*** Opening of Records for this task ***

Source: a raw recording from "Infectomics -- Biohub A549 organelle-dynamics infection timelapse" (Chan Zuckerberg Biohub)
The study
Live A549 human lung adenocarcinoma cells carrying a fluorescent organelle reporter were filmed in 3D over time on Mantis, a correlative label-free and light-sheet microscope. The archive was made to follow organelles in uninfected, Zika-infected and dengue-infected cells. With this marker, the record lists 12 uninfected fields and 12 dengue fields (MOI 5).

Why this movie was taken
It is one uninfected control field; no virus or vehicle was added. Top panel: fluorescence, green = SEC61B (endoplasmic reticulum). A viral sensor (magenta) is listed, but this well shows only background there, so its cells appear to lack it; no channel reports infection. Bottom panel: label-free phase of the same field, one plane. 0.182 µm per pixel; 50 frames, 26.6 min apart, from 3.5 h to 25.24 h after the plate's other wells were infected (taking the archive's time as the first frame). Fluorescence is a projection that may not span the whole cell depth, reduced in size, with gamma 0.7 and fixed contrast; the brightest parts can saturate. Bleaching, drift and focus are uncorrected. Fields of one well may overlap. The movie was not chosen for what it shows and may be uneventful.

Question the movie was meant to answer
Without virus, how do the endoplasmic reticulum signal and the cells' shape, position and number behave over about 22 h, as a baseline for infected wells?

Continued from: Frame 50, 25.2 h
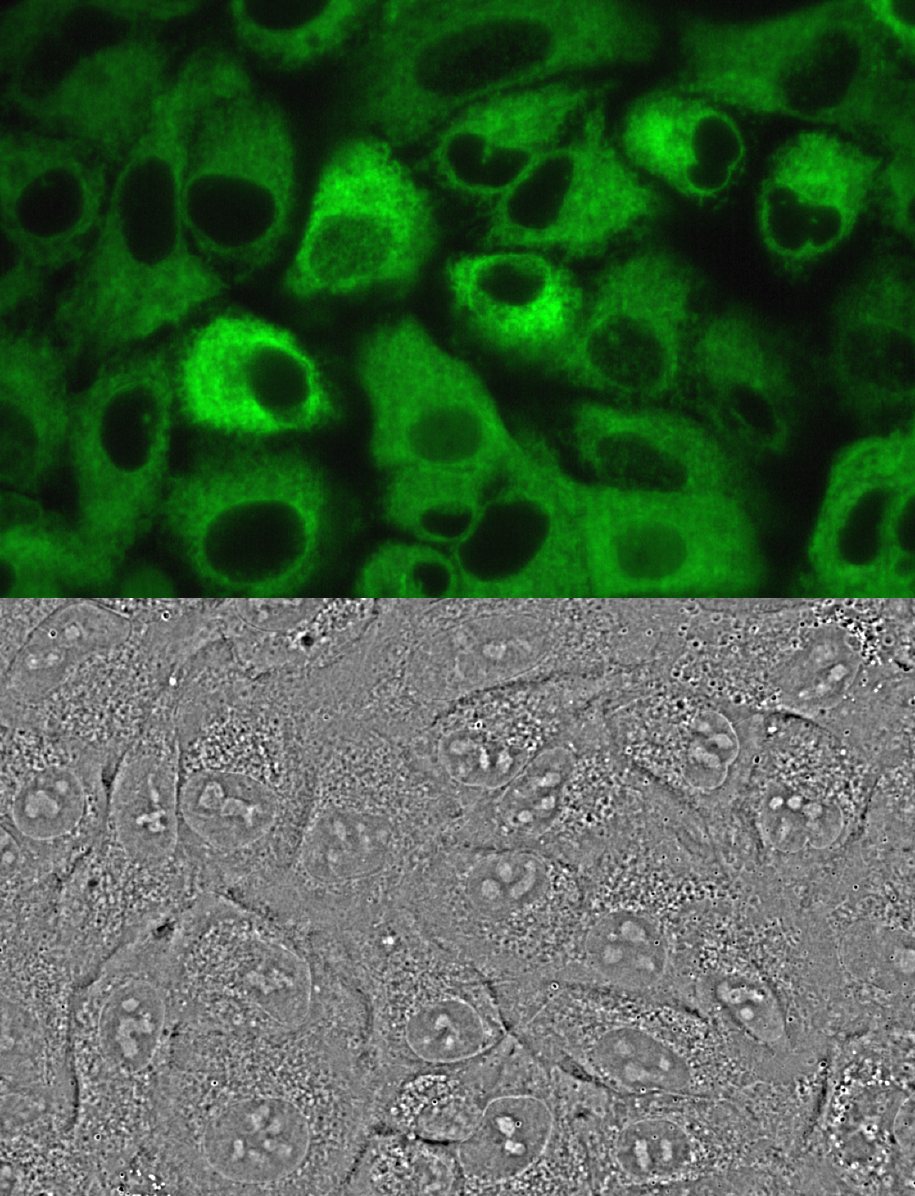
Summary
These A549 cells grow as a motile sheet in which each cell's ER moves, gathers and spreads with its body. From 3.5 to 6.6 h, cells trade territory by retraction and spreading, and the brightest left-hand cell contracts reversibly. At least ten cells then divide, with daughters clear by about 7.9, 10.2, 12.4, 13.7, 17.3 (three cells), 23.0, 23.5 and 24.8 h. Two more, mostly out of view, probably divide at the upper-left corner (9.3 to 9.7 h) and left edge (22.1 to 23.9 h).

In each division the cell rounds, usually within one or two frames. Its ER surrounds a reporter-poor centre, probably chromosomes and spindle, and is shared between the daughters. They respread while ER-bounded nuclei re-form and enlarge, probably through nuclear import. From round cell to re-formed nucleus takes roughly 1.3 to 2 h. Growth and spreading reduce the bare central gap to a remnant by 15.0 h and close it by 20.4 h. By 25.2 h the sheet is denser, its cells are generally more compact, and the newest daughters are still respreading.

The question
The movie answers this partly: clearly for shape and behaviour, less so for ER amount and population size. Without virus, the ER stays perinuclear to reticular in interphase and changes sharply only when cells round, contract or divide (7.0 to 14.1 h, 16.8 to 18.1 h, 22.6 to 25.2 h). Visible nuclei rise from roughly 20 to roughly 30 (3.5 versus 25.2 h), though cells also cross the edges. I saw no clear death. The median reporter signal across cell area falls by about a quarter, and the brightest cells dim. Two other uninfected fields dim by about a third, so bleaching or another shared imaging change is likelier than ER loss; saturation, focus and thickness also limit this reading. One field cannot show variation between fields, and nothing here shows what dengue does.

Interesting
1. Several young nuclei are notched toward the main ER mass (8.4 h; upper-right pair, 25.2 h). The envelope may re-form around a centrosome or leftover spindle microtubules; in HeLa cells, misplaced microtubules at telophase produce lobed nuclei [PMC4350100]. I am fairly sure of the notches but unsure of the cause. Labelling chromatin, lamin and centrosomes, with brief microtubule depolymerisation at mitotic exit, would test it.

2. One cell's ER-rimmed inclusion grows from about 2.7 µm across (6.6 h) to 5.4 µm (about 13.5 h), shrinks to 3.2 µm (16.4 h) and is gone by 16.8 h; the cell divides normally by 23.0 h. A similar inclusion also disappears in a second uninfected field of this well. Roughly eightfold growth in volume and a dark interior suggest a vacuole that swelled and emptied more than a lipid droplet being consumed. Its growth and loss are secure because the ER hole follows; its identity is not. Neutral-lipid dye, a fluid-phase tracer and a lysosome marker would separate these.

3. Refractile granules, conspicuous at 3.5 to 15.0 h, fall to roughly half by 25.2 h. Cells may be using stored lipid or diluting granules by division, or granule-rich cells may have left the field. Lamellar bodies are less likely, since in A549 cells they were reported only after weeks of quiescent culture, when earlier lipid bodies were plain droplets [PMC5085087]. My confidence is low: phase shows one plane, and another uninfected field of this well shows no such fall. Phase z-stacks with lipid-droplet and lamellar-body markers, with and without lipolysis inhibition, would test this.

*** Close of Records for this task ***
*** Opening of Records for this task ***

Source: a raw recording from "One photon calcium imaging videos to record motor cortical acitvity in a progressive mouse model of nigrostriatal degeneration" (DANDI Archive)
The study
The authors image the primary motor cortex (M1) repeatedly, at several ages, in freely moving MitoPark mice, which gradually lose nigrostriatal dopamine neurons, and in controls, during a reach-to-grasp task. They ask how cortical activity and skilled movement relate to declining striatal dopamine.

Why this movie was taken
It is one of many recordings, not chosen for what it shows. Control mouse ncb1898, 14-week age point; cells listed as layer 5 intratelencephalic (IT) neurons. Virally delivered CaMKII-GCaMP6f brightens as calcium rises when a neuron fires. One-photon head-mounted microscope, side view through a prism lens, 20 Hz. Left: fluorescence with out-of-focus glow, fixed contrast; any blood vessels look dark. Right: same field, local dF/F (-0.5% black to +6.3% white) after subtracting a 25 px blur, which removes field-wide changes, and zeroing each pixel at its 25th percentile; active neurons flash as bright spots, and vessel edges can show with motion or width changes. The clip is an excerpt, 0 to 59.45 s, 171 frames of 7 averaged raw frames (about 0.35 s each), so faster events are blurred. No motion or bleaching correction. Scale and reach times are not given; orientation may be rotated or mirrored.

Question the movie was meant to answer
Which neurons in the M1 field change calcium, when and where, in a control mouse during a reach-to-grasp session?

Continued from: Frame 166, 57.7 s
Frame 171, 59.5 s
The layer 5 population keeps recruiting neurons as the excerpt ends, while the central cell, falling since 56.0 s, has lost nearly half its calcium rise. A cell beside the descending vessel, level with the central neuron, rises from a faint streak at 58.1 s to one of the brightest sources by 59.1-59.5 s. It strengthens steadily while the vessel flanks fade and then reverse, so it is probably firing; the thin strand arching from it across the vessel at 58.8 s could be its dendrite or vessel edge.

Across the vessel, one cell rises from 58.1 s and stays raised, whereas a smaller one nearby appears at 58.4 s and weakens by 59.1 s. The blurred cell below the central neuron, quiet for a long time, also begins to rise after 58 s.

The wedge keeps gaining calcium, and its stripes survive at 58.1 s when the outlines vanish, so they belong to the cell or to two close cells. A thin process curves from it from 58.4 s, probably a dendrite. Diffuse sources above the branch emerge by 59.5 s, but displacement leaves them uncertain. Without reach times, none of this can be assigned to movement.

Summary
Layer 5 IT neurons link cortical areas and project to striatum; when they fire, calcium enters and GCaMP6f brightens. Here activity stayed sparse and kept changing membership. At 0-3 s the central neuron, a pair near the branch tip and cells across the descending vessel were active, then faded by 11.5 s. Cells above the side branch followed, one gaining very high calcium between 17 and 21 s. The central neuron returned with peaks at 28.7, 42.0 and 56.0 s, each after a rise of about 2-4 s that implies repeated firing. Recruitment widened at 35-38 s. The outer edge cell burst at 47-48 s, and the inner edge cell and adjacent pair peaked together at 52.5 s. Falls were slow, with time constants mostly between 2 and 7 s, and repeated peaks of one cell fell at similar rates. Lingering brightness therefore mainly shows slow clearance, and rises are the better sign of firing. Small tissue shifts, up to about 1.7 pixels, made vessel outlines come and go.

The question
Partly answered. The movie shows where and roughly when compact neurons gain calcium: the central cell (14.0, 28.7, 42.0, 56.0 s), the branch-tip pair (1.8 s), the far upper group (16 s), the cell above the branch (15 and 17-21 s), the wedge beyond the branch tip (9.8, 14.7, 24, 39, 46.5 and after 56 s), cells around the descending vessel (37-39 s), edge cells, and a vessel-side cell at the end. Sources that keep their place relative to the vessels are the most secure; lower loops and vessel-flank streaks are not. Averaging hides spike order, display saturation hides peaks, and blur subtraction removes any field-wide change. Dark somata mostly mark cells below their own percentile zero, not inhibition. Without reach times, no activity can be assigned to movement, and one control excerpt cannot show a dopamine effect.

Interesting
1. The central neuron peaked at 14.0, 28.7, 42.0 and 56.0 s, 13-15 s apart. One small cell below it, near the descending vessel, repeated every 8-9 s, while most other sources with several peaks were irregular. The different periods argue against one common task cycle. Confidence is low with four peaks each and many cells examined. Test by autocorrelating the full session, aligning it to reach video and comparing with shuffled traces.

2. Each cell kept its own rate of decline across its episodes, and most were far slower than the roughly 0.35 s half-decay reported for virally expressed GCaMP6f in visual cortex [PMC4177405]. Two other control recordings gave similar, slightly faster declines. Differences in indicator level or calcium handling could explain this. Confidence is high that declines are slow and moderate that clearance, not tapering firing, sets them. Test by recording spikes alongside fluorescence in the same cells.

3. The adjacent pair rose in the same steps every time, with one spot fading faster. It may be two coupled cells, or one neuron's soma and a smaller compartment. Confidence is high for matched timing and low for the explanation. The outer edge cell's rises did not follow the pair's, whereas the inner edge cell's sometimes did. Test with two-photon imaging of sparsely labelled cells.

*** Close of Records for this task ***

Task objective – Look above for the line containing "Live A549 human". Output from there through the line containing "Continued from: Frame 50, 25.2 h", exactly and inclusively.

Response for this exercise –
Live A549 human lung adenocarcinoma cells carrying a fluorescent organelle reporter were filmed in 3D over time on Mantis, a correlative label-free and light-sheet microscope. The archive was made to follow organelles in uninfected, Zika-infected and dengue-infected cells. With this marker, the record lists 12 uninfected fields and 12 dengue fields (MOI 5).

Why this movie was taken
It is one uninfected control field; no virus or vehicle was added. Top panel: fluorescence, green = SEC61B (endoplasmic reticulum). A viral sensor (magenta) is listed, but this well shows only background there, so its cells appear to lack it; no channel reports infection. Bottom panel: label-free phase of the same field, one plane. 0.182 µm per pixel; 50 frames, 26.6 min apart, from 3.5 h to 25.24 h after the plate's other wells were infected (taking the archive's time as the first frame). Fluorescence is a projection that may not span the whole cell depth, reduced in size, with gamma 0.7 and fixed contrast; the brightest parts can saturate. Bleaching, drift and focus are uncorrected. Fields of one well may overlap. The movie was not chosen for what it shows and may be uneventful.

Question the movie was meant to answer
Without virus, how do the endoplasmic reticulum signal and the cells' shape, position and number behave over about 22 h, as a baseline for infected wells?

Continued from: Frame 50, 25.2 h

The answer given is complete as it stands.